How do you juggle the expectations of friends and family during the holidays?
- We have put a few traditions in place that we look forward to; everything else is gravy! We plan in advance to put up the tree and decorate together on either the Friday or Saturday after Thanksgiving. This long-standing tradition kicks off Christmas for us. In one day we decorate, bake cookies, listen to Christmas music, address Christmas cards, and watch a Christmas movie. We may not see one another the rest of the month, but that one day is full of memories and joy.
- With all my kids living in three different states, we may or may not be together on holidays. It is what it is. We’ve adjusted expectations accordingly and are thankful for any time we can have together.
- I’ve had to learn to say no, or my favorite phrase, “That is not going to work for me.” I’ve had to learn to set boundaries because no one else is going to do that for me.
Why is it hard to set boundaries?
- Oftentimes there are so many great opportunities available during the holidays—parties, programs, ways to give—things that you might not do any other time during the year. We gather with people we may not see during other times during the year. And usually, we have some holiday or vacation time available—but it doesn’t mean we have to fill every moment. It is understandable that we don’t want to miss making the holidays special and memorable. Therefore, when we see an empty calendar, we start filling in the days. Ultimately, we fail to leave margin for unexpected invites or time needed for rest.

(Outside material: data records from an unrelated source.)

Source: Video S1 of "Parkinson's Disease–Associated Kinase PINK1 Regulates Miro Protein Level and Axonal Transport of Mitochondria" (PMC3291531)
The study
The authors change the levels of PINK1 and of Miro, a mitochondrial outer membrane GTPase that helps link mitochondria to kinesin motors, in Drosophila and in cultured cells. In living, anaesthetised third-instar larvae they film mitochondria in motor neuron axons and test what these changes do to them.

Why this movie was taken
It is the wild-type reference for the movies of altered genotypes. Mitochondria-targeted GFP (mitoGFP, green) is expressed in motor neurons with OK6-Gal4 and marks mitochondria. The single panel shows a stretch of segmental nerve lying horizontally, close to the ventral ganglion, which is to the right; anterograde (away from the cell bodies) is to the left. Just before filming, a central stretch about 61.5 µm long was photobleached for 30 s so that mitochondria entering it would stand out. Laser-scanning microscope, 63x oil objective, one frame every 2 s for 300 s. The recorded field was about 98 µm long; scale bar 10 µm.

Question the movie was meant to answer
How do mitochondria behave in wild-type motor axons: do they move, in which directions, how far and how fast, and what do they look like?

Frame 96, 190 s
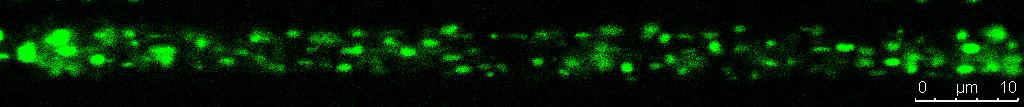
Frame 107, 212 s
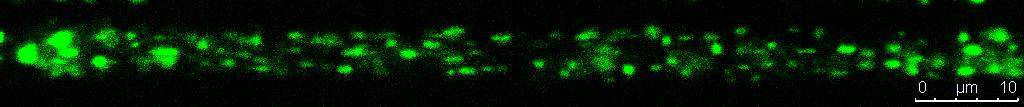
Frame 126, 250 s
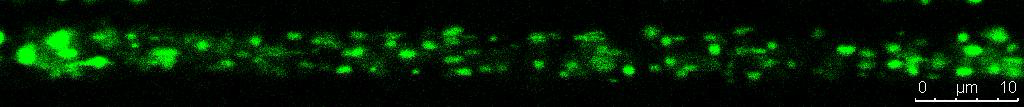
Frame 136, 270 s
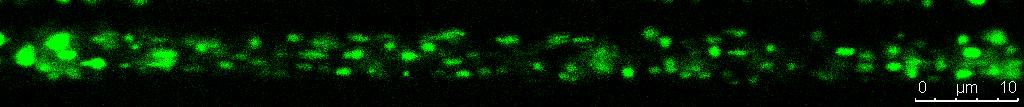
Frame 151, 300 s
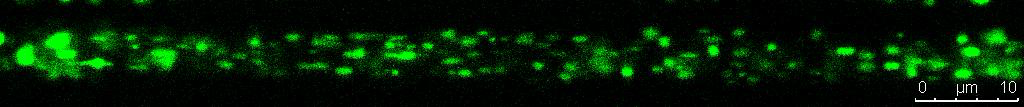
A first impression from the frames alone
A retrograde mitochondrion stops for nearly a minute away from any obvious neighbour, then restarts in the same direction. Seen (notes): a small mitochondrion runs about 9 µm toward the ganglion at about 0.65 µm/s (214-228 s), halts just past a resident until about 282 s, then covers about 7 µm in 8 s. Known: dynein can be switched or tethered, and calcium acting on Miro can arrest mitochondria. Inference: the cargo kept its direction through a long stop, so its directional state (bound adaptors and motors) may outlast the arrest. That looks more like a brake or tether than a fresh choice between motors. 'Docked' and 'moving' may then be states one organelle switches between within a minute.

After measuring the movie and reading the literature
Mitochondrion stops 54 s, then continues same way
In a fly nerve, one small mitochondrion travelling toward the cell body stops for about 54 seconds and then sets off again in the same direction, which is real but is the ordinary stop-and-go behaviour already described for axonal mitochondria.

What cannot be tested comes first: the cause of the stop. The movie has no label for motors, calcium or microtubules, there is one wild-type larva, and it holds one such event.

The event is real. A small mitochondrion runs toward the ganglion, passes a bright resident, halts at 228 s, stays until 282 s, and leaves in the same direction. It came in at 0.62 um/s and left at 0.83 um/s. The pause site is dark before (35.9), bright throughout (92.5) and dark after (36.7), and the spot jitters little more than a docked neighbour (0.076 versus 0.053 um). I put one and the same organelle at about 95%. Brightness at its final stop did not match, but the background there is contaminated, so it decides nothing.

Two details need correcting. A dim patch lies under 1 um away in projection, so it is not clearly free of neighbours, and after a 7 um run it halts again near another resident.

To go beyond hand-picked examples I searched four drift-corrected movies for stops, without regard to exit direction. The search found this event and six other clear retrograde stops, in PINK1-OE (1), Miro-RNAi (2, one organelle) and Fis1-OE (3). All 7 of 7 restarted the same way. Against this, Miro-OE shows a mitochondrion that arrives retrogradely, stops and later runs anterogradely, and one PINK1-OE stop that I had counted had to be withdrawn because a second mitochondrion arrives before the exit. Entry and exit were judged by eye, and only one of these stops is wild type.

The interpretation is partly supported. That one organelle can be stopped and moving within a minute is seen. That its direction is stored through the stop is likely but inferred. A brake or tether cannot be told from an obstacle or a track end.

The source paper measures flux, net velocity and length, not restarts; its PINK1-OE kymograph in Fig 3B plots stops of this kind without comment. The idea is in print: fly motor-axon mitochondria are classed by dominant direction 'despite pauses and brief reversals' (PMC5436889), and zebrafish mitochondria keep direction after at least 77% of pauses (PMC6579510). The same zebrafish paper finds a change of direction in 56% of pauses beyond 20 s, which goes against the strong claim. Whether fly retrograde mitochondria are more faithful through long stops is the only open point, and a handful of events at 2 s sampling cannot settle it. Genuine, but ordinary.

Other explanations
1. Obstacle or track end holds it. For: it slows past the resident, stops by a dim patch and again near another resident; zebrafish pauses cluster at stationary mitochondria and at fixed free sites. Against: many axons overlap, so neighbours may be in other axons. About 45%; compatible with retained direction.
2. Molecular brake or tether (calcium/Miro, syntaphilin-like). For: immobility close to that of a docked resident; static anchoring stalls both motors in vitro (PMC10011603). Against: nothing in the movie reports it; a stop like this also occurs in Miro-RNAi, though knockdown is not absence. About 35%.
3. Fresh motor choice that came out retrograde. For: n = 1 here; S5 reversal; in zebrafish 56% of pauses >20 s involve a change of direction. Against: 7 of 7 searched stops kept direction. About 15%.
4. Two different mitochondria. For: dense nerve, 2 s frames, and such an ambiguity was found at S2 x 344. Against: site empty after f142 and no second arrival near then. About 5%.
5. Focus or display artefact. Residents stay constant while this spot moves. Under 2%.

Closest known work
PMC6579510 (opened), zebrafish sensory axons in vivo, nearest: same - single mitochondria persist in direction after pauses (>=77%), pausing at residents and at fixed free sites. Differs - pauses mostly seconds; those >20 s involved a direction change in 56% (n = 97), against the persistence claim for long stops. Its direction changes often involve slow sub-um states that 2 s frames would hide, so the numbers are not directly comparable.
PMC5436889 (opened), Drosophila third-instar motor axons: same preparation; mitochondria sorted by dominant direction 'despite pauses and brief reversals'; pause time and run length measured. Direction as a function of pause length not seen in passages read.
PMC10011603 (opened): reconstituted TRAK complexes; syntaphilin as static anchor. Mechanism only, in vitro.
PMC7186335 (opened): fly axon mitochondrial kymographs. PMC3215736: abstract only. PMC1415296: tried, not in the open collection.
Left as new: only direction after 20-70 s stops in fly retrograde mitochondria, untested beyond a handful.

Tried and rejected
Simple maximum tracking lost the mover near residents; montage positions used. Photometry at the final stop rejected (contaminated reference). Swap with a resident rejected by the empty site. S2 x 344, which I first counted, is withdrawn: a second mover reaches it at about f99 and the exit cannot be assigned. The S4 x 203 stop was checked frame by frame and kept; part of its small backward drift may be stage drift. S6 x 470 and the S5 V at x 405 have overlapping tracks and are not counted. Most search hits were slow anterograde movers, not stops. Tests that could not be run: calcium or motor imaging, photoactivated single organelles, a second wild-type movie, an unbiased reversal rate (the search needs a flat stop, was run on four movies, and only the top-ranked candidates were viewed).

- We usually want to make holidays a joyful time. We want to make sure those around us are happy. But sometimes overplanning and activity brings exhaustion rather than joy.
- We want everyone to be happy and no one’s feelings to be hurt. We want everyone to feel welcomed. In reality, putting boundaries in place can feel harsh or unkind, but in the long run, boundaries can help keep the peace and the peace of mind when many different expectations and personalities are in play in a family gathering.
What advice would you give to someone who finds it difficult to maintain healthy boundaries?
- Ask yourself these questions:
- Am I making this decision to please God or please others? (Remember God should be first in your life!) Do I really want to do this, or is it just one more thing on the list?
- Does this option focus on Christ or consumerism at Christmas?
- If you could only do one extra thing per week between Thanksgiving and New Year’s, what would you choose? Would this be the one thing I would choose for this week?
- How is this activity or choice bringing me closer to Christ?
- One of the best phrases you can use is, “That is not going to work for me.” It is a polite way to say no. You do not have to give the reason but only the simple answer that whatever you are being invited to or asked to do is not going to work for you. Try it!
- Think about what may have bothered you in the holidays last year and write out a few boundaries in advance that make you feel safe in settings where you may have felt vulnerable or overwhelmed in the past. A boundary can be like a goal for yourself. You could begin by writing a goal and then writing a boundary that will help you reach that goal.
1. Dr. Henry Cloud and Dr. John Townsend, Boundaries (Grand Rapids, MI: Zondervan, 2008).